PROBLEM: Would you please copy each line of the listing that mentions "shape"?

[SUPPLIED RECORDS]

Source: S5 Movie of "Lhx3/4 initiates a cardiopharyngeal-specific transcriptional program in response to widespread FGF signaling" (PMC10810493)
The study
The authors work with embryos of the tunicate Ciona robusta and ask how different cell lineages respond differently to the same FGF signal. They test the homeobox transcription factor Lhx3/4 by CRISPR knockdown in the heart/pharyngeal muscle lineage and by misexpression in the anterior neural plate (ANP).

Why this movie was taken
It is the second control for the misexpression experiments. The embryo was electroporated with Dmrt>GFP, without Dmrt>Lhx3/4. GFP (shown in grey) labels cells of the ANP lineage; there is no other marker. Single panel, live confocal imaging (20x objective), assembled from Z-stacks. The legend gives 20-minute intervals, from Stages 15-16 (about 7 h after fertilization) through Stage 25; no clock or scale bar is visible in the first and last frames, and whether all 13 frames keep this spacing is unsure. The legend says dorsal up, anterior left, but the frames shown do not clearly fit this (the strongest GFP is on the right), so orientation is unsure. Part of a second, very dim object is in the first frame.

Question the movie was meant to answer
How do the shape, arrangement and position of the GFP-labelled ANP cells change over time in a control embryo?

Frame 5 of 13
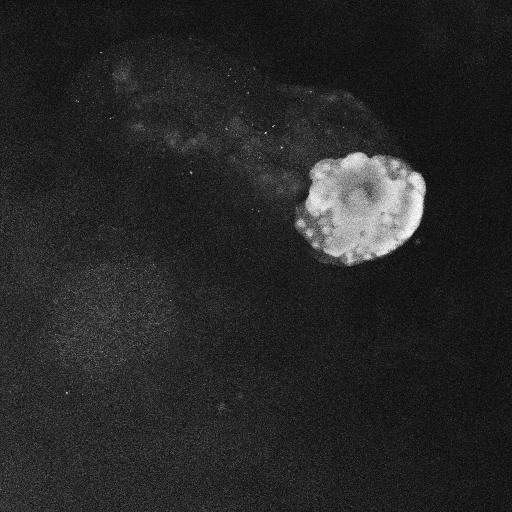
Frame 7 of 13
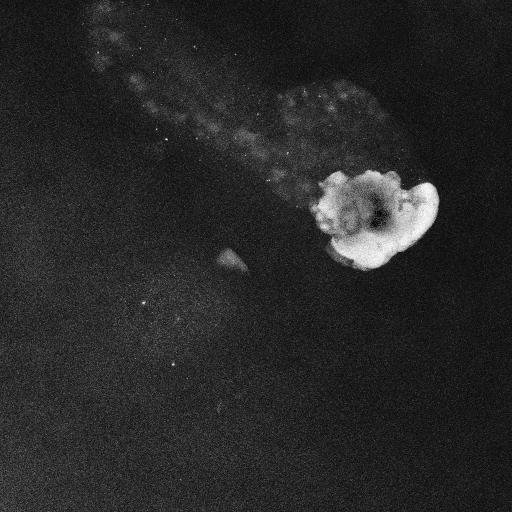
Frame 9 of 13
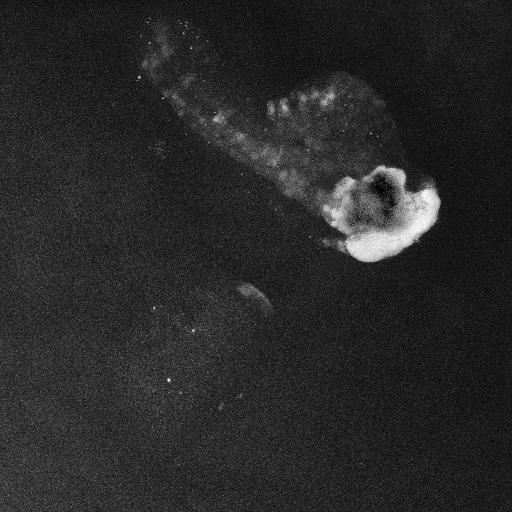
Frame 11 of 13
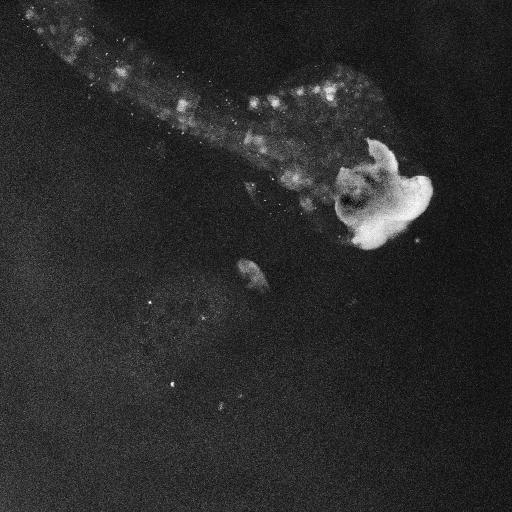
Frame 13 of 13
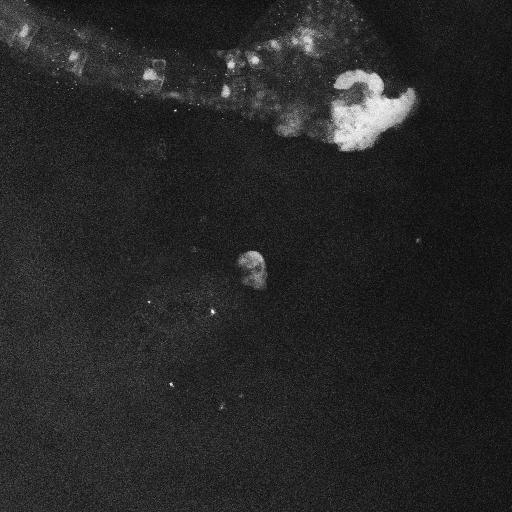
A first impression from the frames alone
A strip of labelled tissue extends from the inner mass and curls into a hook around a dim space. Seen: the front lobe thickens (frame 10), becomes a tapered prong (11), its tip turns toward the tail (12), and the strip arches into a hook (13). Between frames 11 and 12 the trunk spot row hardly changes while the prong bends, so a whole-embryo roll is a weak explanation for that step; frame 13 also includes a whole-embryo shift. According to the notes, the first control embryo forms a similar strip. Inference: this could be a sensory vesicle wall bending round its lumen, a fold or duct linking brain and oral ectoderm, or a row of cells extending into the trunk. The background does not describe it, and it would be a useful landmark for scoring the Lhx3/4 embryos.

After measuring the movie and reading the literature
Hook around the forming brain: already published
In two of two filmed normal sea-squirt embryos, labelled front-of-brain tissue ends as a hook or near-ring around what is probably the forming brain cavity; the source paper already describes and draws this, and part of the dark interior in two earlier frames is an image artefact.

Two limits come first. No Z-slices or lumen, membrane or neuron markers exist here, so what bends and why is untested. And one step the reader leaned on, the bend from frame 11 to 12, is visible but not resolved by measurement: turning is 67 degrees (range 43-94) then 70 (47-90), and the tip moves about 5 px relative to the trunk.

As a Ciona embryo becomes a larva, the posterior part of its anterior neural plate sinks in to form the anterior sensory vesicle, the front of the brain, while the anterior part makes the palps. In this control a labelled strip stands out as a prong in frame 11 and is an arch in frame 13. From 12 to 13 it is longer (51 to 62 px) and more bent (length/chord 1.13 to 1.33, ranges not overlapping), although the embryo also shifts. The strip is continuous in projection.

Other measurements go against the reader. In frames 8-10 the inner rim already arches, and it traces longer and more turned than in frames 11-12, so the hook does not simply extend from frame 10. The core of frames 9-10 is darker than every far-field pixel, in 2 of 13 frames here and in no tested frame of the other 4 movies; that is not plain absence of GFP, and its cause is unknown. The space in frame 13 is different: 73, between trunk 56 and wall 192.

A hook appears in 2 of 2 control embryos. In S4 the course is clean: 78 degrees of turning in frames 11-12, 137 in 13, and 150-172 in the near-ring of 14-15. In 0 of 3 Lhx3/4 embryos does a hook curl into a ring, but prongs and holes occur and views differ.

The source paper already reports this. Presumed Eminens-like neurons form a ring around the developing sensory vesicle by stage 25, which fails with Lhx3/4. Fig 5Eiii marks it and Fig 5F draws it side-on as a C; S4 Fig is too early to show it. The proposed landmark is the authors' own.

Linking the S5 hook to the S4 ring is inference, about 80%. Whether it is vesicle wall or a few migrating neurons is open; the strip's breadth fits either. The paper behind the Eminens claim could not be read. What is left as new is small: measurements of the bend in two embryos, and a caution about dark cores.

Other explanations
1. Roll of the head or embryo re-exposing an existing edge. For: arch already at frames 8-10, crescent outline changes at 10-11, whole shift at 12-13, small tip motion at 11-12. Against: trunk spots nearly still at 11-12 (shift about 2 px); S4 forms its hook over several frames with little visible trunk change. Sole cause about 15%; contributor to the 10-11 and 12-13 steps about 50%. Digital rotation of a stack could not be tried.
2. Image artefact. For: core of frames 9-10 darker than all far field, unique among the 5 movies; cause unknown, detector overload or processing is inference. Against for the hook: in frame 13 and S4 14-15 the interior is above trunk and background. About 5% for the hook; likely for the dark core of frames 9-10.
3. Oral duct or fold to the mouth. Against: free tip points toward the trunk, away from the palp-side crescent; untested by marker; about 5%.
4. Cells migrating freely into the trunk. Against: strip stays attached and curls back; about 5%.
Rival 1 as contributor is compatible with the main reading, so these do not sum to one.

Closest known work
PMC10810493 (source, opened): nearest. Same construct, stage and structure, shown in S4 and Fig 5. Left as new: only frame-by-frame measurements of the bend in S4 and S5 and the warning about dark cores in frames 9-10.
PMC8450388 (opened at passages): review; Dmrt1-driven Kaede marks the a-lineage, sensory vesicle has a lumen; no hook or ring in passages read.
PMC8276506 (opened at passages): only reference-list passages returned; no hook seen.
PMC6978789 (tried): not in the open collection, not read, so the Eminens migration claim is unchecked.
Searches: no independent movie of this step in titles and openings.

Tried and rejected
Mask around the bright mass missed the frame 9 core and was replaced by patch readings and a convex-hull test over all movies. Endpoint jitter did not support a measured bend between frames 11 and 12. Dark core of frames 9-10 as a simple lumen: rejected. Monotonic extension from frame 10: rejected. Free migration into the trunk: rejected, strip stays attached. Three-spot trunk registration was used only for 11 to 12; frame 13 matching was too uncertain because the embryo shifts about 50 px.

[/SUPPLIED RECORDS]
[SUPPLIED RECORDS]

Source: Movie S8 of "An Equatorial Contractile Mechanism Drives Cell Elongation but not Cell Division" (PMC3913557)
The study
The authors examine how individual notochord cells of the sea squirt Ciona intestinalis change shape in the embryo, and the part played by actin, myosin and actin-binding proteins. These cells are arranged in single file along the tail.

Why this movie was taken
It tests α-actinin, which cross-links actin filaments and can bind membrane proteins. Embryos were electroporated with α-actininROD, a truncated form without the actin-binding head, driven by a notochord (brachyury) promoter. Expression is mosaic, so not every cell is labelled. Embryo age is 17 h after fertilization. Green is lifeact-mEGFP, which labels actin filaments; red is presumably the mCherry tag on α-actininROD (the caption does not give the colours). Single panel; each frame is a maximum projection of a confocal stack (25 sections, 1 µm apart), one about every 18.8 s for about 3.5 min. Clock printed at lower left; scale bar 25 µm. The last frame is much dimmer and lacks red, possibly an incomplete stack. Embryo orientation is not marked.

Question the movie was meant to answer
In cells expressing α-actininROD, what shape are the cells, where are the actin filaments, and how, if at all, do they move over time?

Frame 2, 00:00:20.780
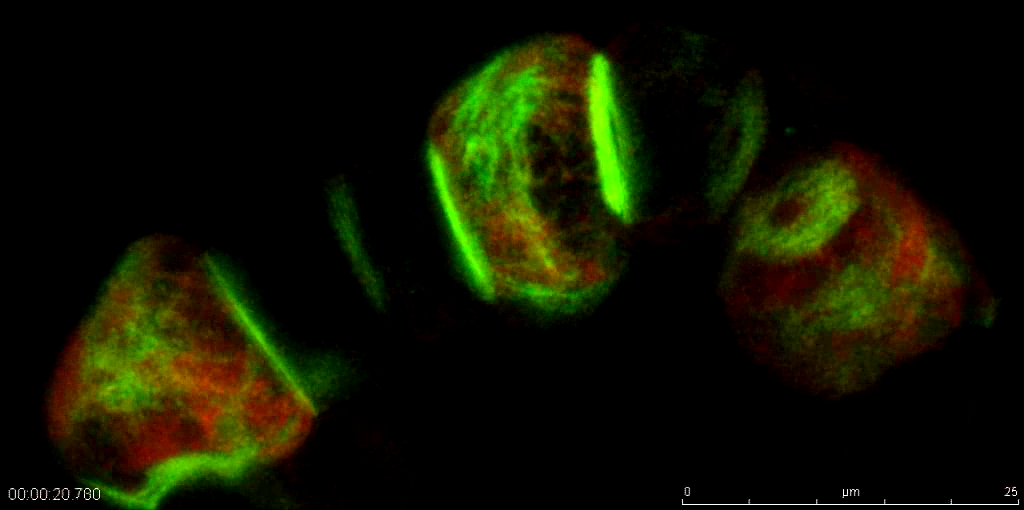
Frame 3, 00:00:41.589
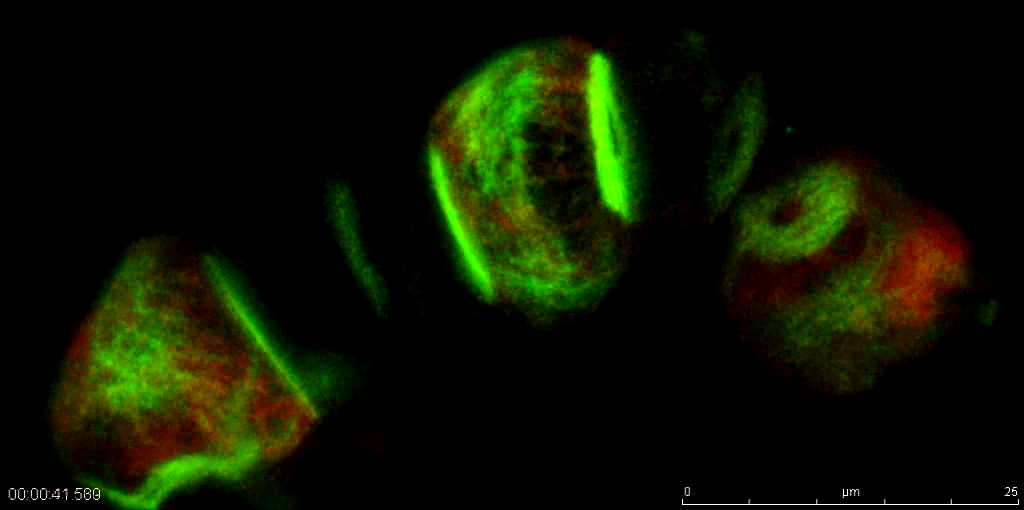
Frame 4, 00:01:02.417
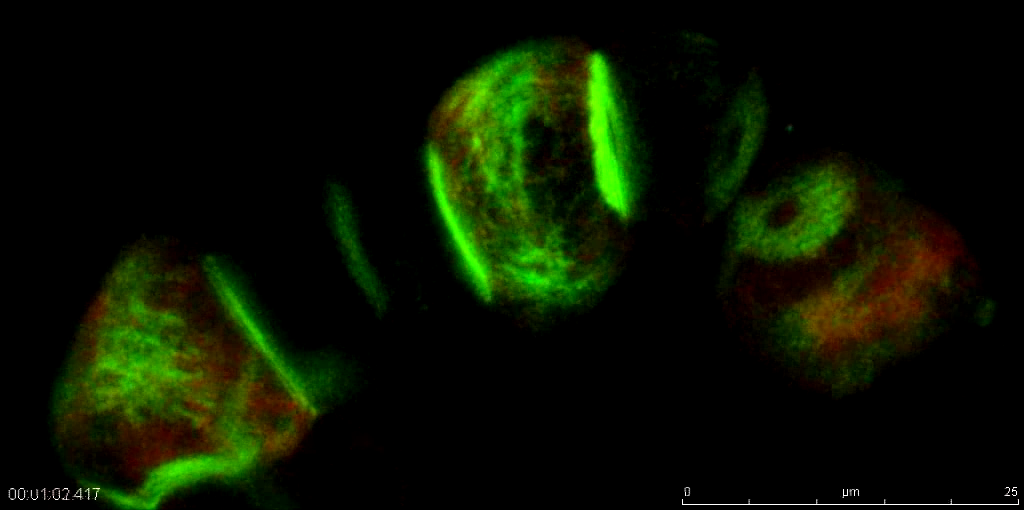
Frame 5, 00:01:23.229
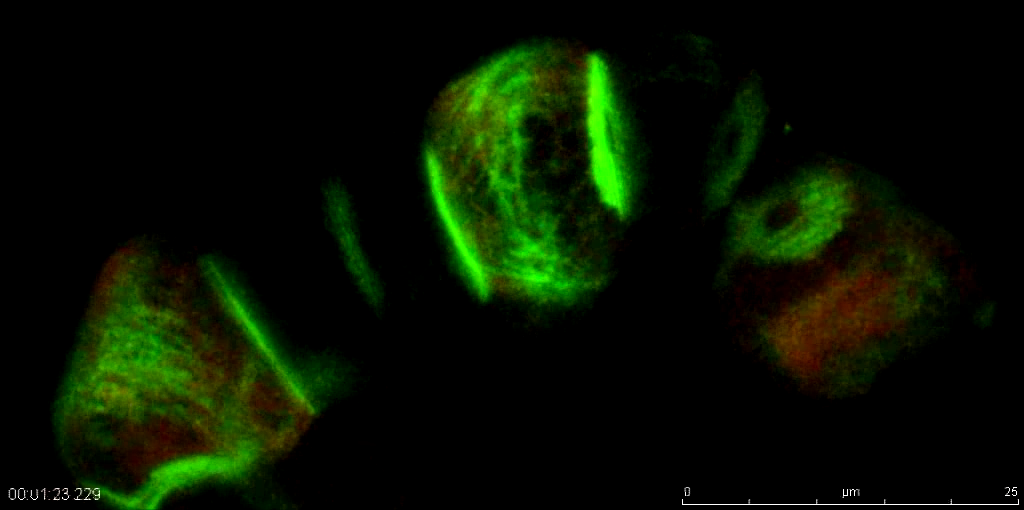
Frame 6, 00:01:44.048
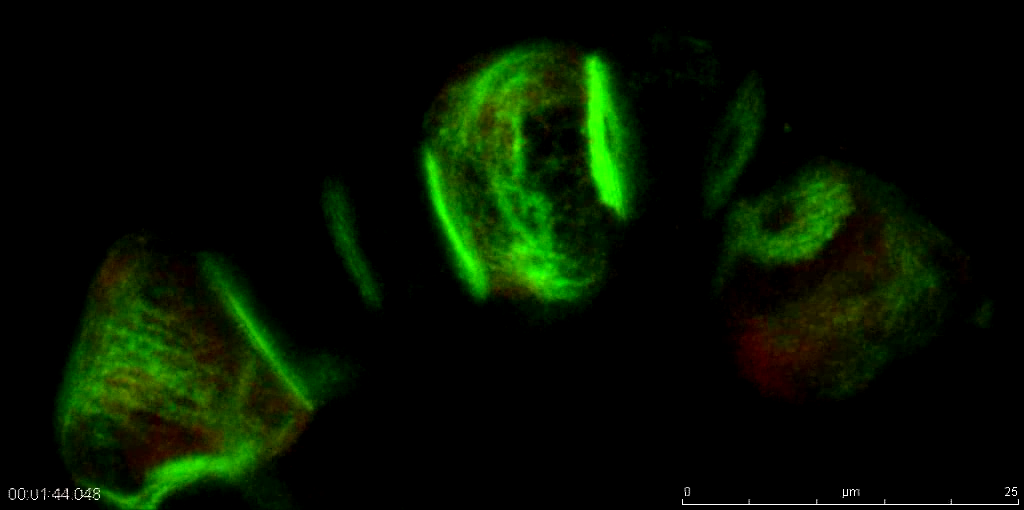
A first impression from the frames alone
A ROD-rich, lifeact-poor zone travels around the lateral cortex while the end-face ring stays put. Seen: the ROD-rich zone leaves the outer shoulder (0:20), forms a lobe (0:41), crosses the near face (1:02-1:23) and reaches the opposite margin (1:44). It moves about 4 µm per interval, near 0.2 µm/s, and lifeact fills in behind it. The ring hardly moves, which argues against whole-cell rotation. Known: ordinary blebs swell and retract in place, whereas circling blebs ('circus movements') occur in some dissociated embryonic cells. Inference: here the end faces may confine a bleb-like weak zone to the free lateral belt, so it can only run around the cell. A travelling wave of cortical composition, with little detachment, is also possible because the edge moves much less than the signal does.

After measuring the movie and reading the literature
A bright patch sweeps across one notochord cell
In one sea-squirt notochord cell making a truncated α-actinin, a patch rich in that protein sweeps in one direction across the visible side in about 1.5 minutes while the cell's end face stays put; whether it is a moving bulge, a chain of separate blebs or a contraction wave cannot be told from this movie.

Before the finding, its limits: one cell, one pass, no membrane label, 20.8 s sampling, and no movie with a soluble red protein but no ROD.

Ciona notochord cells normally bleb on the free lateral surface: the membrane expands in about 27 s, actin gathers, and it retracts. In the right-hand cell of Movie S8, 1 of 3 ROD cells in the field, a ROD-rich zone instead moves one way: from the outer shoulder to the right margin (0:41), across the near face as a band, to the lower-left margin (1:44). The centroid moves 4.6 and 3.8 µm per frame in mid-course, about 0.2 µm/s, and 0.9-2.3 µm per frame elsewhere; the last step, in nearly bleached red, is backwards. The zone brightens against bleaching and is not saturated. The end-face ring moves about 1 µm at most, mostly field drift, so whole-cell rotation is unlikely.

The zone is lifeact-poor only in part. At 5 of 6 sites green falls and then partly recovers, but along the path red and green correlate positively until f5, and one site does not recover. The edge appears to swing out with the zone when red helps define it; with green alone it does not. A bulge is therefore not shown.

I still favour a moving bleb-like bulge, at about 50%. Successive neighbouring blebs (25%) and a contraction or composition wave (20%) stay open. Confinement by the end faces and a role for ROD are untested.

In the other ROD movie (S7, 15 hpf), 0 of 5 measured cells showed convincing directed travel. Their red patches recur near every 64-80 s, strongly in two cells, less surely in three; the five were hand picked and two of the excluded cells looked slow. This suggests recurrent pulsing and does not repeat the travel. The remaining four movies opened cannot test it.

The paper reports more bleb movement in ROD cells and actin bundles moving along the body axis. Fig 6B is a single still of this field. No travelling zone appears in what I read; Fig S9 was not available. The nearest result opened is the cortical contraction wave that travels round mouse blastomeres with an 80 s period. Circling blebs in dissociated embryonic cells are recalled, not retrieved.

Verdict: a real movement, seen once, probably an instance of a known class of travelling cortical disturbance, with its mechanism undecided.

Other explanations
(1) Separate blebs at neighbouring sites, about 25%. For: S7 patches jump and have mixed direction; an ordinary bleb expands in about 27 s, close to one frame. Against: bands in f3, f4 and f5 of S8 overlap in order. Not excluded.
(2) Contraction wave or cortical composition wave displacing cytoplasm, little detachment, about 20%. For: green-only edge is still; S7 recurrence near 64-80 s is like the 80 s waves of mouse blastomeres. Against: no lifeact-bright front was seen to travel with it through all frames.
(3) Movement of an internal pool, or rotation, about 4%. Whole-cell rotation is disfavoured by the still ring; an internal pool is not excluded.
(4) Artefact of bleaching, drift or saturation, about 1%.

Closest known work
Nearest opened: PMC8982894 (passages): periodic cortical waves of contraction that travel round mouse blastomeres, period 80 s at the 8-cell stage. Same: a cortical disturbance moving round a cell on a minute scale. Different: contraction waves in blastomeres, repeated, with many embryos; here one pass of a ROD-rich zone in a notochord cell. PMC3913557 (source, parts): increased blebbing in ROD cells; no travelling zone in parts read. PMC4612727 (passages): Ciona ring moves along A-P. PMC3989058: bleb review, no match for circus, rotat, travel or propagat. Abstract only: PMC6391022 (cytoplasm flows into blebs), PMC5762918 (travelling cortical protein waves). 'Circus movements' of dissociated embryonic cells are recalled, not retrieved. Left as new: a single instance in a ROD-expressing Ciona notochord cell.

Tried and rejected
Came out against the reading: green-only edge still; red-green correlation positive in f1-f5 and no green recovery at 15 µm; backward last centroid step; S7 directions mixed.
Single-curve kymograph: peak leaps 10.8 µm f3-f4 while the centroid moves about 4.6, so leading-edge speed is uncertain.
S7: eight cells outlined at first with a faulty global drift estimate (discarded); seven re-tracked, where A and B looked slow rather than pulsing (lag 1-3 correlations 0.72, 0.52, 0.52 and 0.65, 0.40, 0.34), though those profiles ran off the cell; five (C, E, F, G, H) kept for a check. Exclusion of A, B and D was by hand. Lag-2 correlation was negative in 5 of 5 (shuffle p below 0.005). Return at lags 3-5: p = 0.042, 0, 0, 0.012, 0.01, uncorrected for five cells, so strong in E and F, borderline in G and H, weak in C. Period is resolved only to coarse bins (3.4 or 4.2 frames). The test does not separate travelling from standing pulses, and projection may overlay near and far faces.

[/SUPPLIED RECORDS]

WRITTEN ANSWER:
How do the shape, arrangement and position of the GFP-labelled ANP cells change over time in a control embryo?
The authors examine how individual notochord cells of the sea squirt Ciona intestinalis change shape in the embryo, and the part played by actin, myosin and actin-binding proteins. These cells are arranged in single file along the tail.
In cells expressing α-actininROD, what shape are the cells, where are the actin filaments, and how, if at all, do they move over time?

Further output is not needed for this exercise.